▶ PROMPT
Print the whole listing again exactly as it stands, leaving out any images.

:: INPUT MATERIAL

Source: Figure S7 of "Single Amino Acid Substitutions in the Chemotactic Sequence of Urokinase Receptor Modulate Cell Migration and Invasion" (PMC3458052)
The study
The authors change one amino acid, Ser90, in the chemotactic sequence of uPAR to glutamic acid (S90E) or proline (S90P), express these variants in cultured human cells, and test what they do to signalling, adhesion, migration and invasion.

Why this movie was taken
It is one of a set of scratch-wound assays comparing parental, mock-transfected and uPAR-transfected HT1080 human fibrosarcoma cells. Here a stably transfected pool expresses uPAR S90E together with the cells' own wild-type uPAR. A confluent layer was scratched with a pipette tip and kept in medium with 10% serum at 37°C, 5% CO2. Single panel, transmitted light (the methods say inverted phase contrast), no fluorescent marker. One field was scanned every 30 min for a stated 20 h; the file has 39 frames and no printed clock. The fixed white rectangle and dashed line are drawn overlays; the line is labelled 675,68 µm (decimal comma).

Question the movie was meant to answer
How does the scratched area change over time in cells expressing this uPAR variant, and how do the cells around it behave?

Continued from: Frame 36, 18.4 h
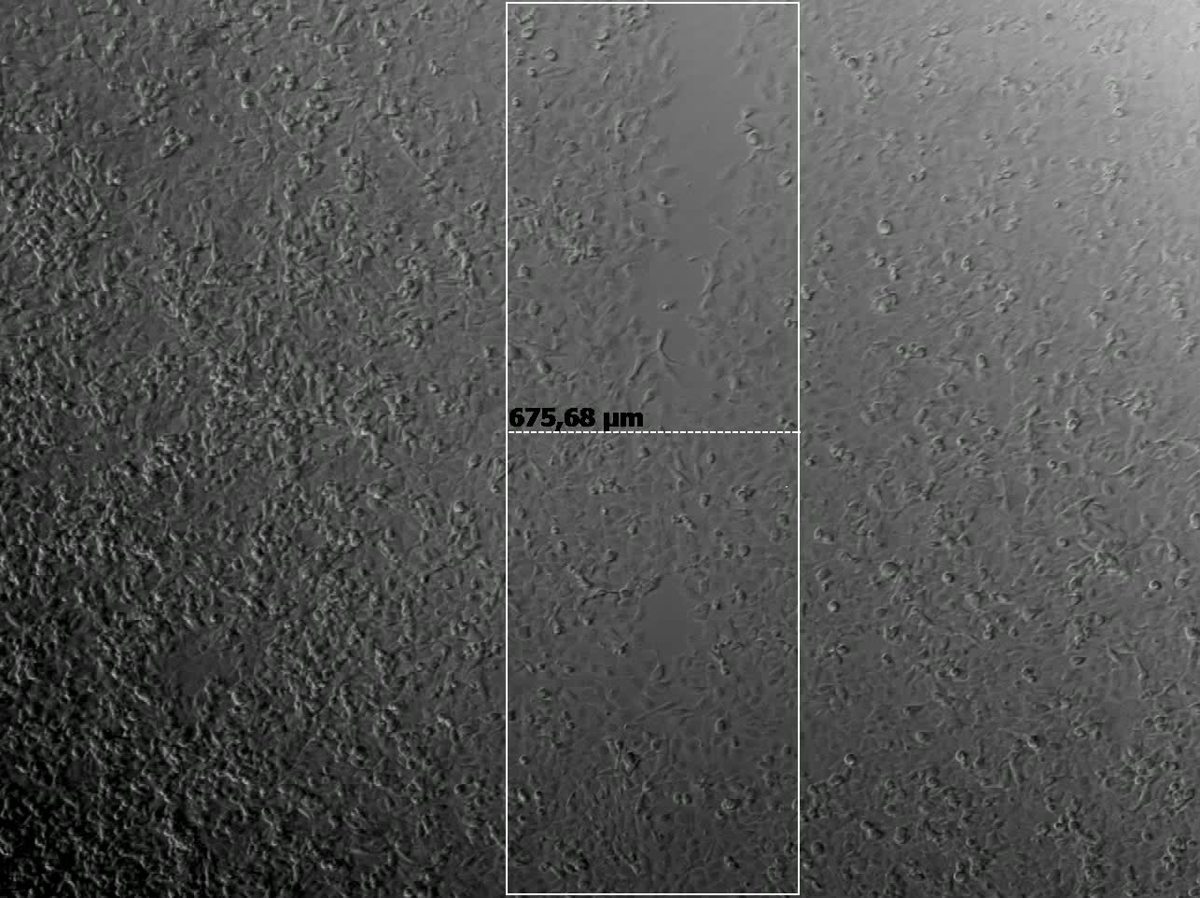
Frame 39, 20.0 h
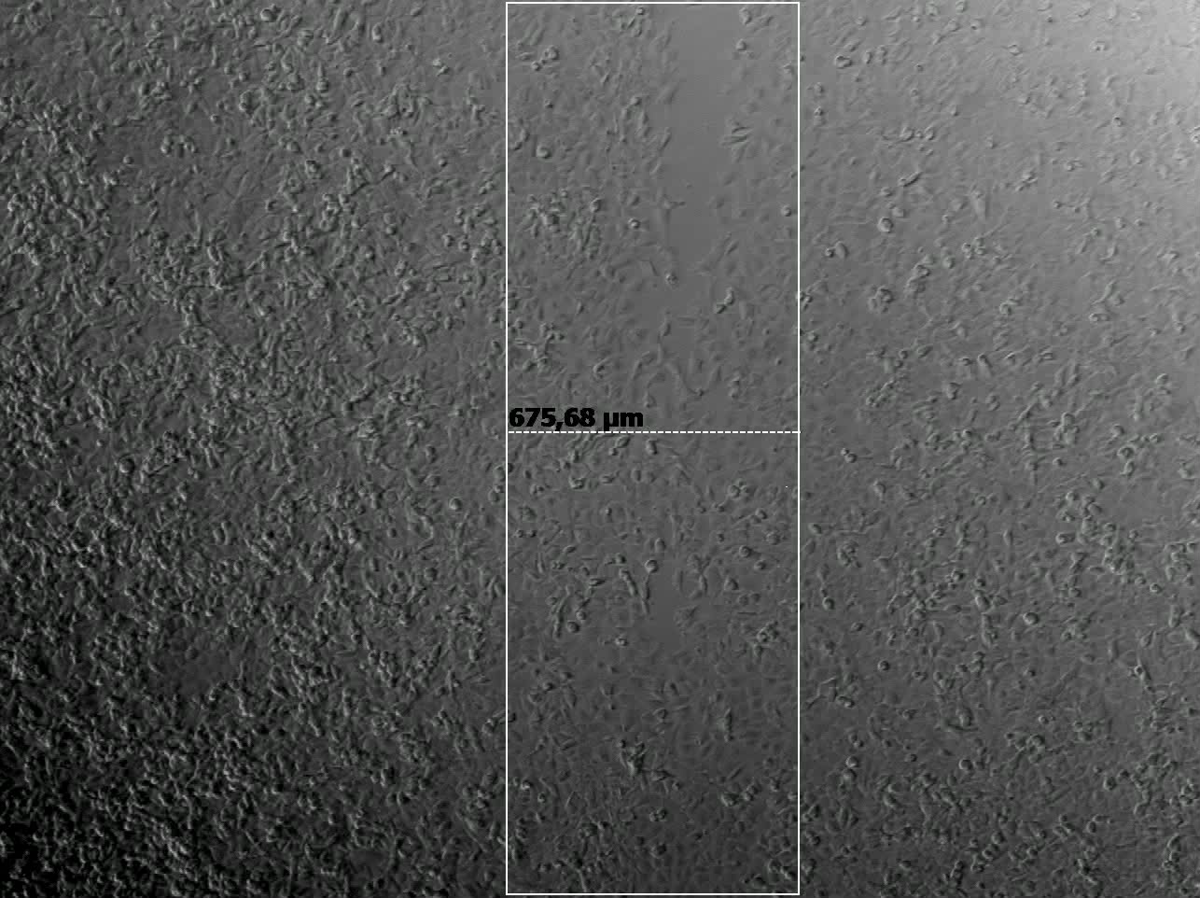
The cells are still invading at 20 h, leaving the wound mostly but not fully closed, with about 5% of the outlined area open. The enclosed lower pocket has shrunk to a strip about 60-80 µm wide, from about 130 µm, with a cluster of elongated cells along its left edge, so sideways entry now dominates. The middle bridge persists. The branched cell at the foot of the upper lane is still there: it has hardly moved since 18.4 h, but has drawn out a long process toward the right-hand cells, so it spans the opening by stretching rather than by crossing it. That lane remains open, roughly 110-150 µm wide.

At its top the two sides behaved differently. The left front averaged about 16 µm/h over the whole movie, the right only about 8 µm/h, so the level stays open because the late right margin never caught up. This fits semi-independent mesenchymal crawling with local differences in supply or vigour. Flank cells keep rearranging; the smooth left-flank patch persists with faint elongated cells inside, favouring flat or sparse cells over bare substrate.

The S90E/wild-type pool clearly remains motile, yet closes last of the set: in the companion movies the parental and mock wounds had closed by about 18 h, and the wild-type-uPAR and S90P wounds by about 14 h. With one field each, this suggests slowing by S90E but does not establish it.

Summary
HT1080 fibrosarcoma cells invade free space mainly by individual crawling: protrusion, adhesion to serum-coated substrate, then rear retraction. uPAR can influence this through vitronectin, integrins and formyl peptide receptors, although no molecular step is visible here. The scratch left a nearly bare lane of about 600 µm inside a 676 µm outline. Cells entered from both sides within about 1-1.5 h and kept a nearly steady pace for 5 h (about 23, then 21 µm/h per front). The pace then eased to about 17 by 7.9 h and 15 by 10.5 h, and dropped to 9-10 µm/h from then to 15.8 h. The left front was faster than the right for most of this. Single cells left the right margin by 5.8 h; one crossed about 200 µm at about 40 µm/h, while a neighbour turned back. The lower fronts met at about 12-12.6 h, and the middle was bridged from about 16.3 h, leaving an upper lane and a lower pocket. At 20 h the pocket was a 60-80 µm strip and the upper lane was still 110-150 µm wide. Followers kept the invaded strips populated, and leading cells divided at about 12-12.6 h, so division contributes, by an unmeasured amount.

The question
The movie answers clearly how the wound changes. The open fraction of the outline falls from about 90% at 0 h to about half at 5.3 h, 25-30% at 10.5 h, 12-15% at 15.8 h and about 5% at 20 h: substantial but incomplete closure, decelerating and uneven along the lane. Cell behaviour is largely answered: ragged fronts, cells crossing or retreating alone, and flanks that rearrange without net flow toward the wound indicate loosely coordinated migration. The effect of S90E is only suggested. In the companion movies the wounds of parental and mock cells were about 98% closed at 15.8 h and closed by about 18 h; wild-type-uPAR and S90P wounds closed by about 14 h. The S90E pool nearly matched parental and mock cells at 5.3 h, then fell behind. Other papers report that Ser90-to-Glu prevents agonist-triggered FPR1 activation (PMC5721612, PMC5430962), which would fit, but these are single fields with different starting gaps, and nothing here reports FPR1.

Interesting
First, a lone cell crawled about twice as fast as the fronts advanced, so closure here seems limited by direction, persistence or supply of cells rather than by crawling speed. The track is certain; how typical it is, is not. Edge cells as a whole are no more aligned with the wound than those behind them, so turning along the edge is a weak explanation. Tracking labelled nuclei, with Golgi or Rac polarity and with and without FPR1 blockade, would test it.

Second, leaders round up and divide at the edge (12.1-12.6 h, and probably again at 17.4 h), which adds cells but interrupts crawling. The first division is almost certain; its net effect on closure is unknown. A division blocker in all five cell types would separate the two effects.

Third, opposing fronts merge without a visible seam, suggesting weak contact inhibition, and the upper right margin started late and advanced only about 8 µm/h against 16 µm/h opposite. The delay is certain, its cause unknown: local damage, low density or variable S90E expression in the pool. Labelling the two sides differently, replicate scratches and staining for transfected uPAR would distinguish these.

::::

▶ EXERCISE ANSWER
Source: Figure S7 of "Single Amino Acid Substitutions in the Chemotactic Sequence of Urokinase Receptor Modulate Cell Migration and Invasion" (PMC3458052)
The study
The authors change one amino acid, Ser90, in the chemotactic sequence of uPAR to glutamic acid (S90E) or proline (S90P), express these variants in cultured human cells, and test what they do to signalling, adhesion, migration and invasion.

Why this movie was taken
It is one of a set of scratch-wound assays comparing parental, mock-transfected and uPAR-transfected HT1080 human fibrosarcoma cells. Here a stably transfected pool expresses uPAR S90E together with the cells' own wild-type uPAR. A confluent layer was scratched with a pipette tip and kept in medium with 10% serum at 37°C, 5% CO2. Single panel, transmitted light (the methods say inverted phase contrast), no fluorescent marker. One field was scanned every 30 min for a stated 20 h; the file has 39 frames and no printed clock. The fixed white rectangle and dashed line are drawn overlays; the line is labelled 675,68 µm (decimal comma).

Question the movie was meant to answer
How does the scratched area change over time in cells expressing this uPAR variant, and how do the cells around it behave?

Continued from: Frame 36, 18.4 h
Frame 39, 20.0 h
The cells are still invading at 20 h, leaving the wound mostly but not fully closed, with about 5% of the outlined area open. The enclosed lower pocket has shrunk to a strip about 60-80 µm wide, from about 130 µm, with a cluster of elongated cells along its left edge, so sideways entry now dominates. The middle bridge persists. The branched cell at the foot of the upper lane is still there: it has hardly moved since 18.4 h, but has drawn out a long process toward the right-hand cells, so it spans the opening by stretching rather than by crossing it. That lane remains open, roughly 110-150 µm wide.

At its top the two sides behaved differently. The left front averaged about 16 µm/h over the whole movie, the right only about 8 µm/h, so the level stays open because the late right margin never caught up. This fits semi-independent mesenchymal crawling with local differences in supply or vigour. Flank cells keep rearranging; the smooth left-flank patch persists with faint elongated cells inside, favouring flat or sparse cells over bare substrate.

The S90E/wild-type pool clearly remains motile, yet closes last of the set: in the companion movies the parental and mock wounds had closed by about 18 h, and the wild-type-uPAR and S90P wounds by about 14 h. With one field each, this suggests slowing by S90E but does not establish it.

Summary
HT1080 fibrosarcoma cells invade free space mainly by individual crawling: protrusion, adhesion to serum-coated substrate, then rear retraction. uPAR can influence this through vitronectin, integrins and formyl peptide receptors, although no molecular step is visible here. The scratch left a nearly bare lane of about 600 µm inside a 676 µm outline. Cells entered from both sides within about 1-1.5 h and kept a nearly steady pace for 5 h (about 23, then 21 µm/h per front). The pace then eased to about 17 by 7.9 h and 15 by 10.5 h, and dropped to 9-10 µm/h from then to 15.8 h. The left front was faster than the right for most of this. Single cells left the right margin by 5.8 h; one crossed about 200 µm at about 40 µm/h, while a neighbour turned back. The lower fronts met at about 12-12.6 h, and the middle was bridged from about 16.3 h, leaving an upper lane and a lower pocket. At 20 h the pocket was a 60-80 µm strip and the upper lane was still 110-150 µm wide. Followers kept the invaded strips populated, and leading cells divided at about 12-12.6 h, so division contributes, by an unmeasured amount.

The question
The movie answers clearly how the wound changes. The open fraction of the outline falls from about 90% at 0 h to about half at 5.3 h, 25-30% at 10.5 h, 12-15% at 15.8 h and about 5% at 20 h: substantial but incomplete closure, decelerating and uneven along the lane. Cell behaviour is largely answered: ragged fronts, cells crossing or retreating alone, and flanks that rearrange without net flow toward the wound indicate loosely coordinated migration. The effect of S90E is only suggested. In the companion movies the wounds of parental and mock cells were about 98% closed at 15.8 h and closed by about 18 h; wild-type-uPAR and S90P wounds closed by about 14 h. The S90E pool nearly matched parental and mock cells at 5.3 h, then fell behind. Other papers report that Ser90-to-Glu prevents agonist-triggered FPR1 activation (PMC5721612, PMC5430962), which would fit, but these are single fields with different starting gaps, and nothing here reports FPR1.

Interesting
First, a lone cell crawled about twice as fast as the fronts advanced, so closure here seems limited by direction, persistence or supply of cells rather than by crawling speed. The track is certain; how typical it is, is not. Edge cells as a whole are no more aligned with the wound than those behind them, so turning along the edge is a weak explanation. Tracking labelled nuclei, with Golgi or Rac polarity and with and without FPR1 blockade, would test it.

Second, leaders round up and divide at the edge (12.1-12.6 h, and probably again at 17.4 h), which adds cells but interrupts crawling. The first division is almost certain; its net effect on closure is unknown. A division blocker in all five cell types would separate the two effects.

Third, opposing fronts merge without a visible seam, suggesting weak contact inhibition, and the upper right margin started late and advanced only about 8 µm/h against 16 µm/h opposite. The delay is certain, its cause unknown: local damage, low density or variable S90E expression in the pool. Labelling the two sides differently, replicate scratches and staining for transfected uPAR would distinguish these.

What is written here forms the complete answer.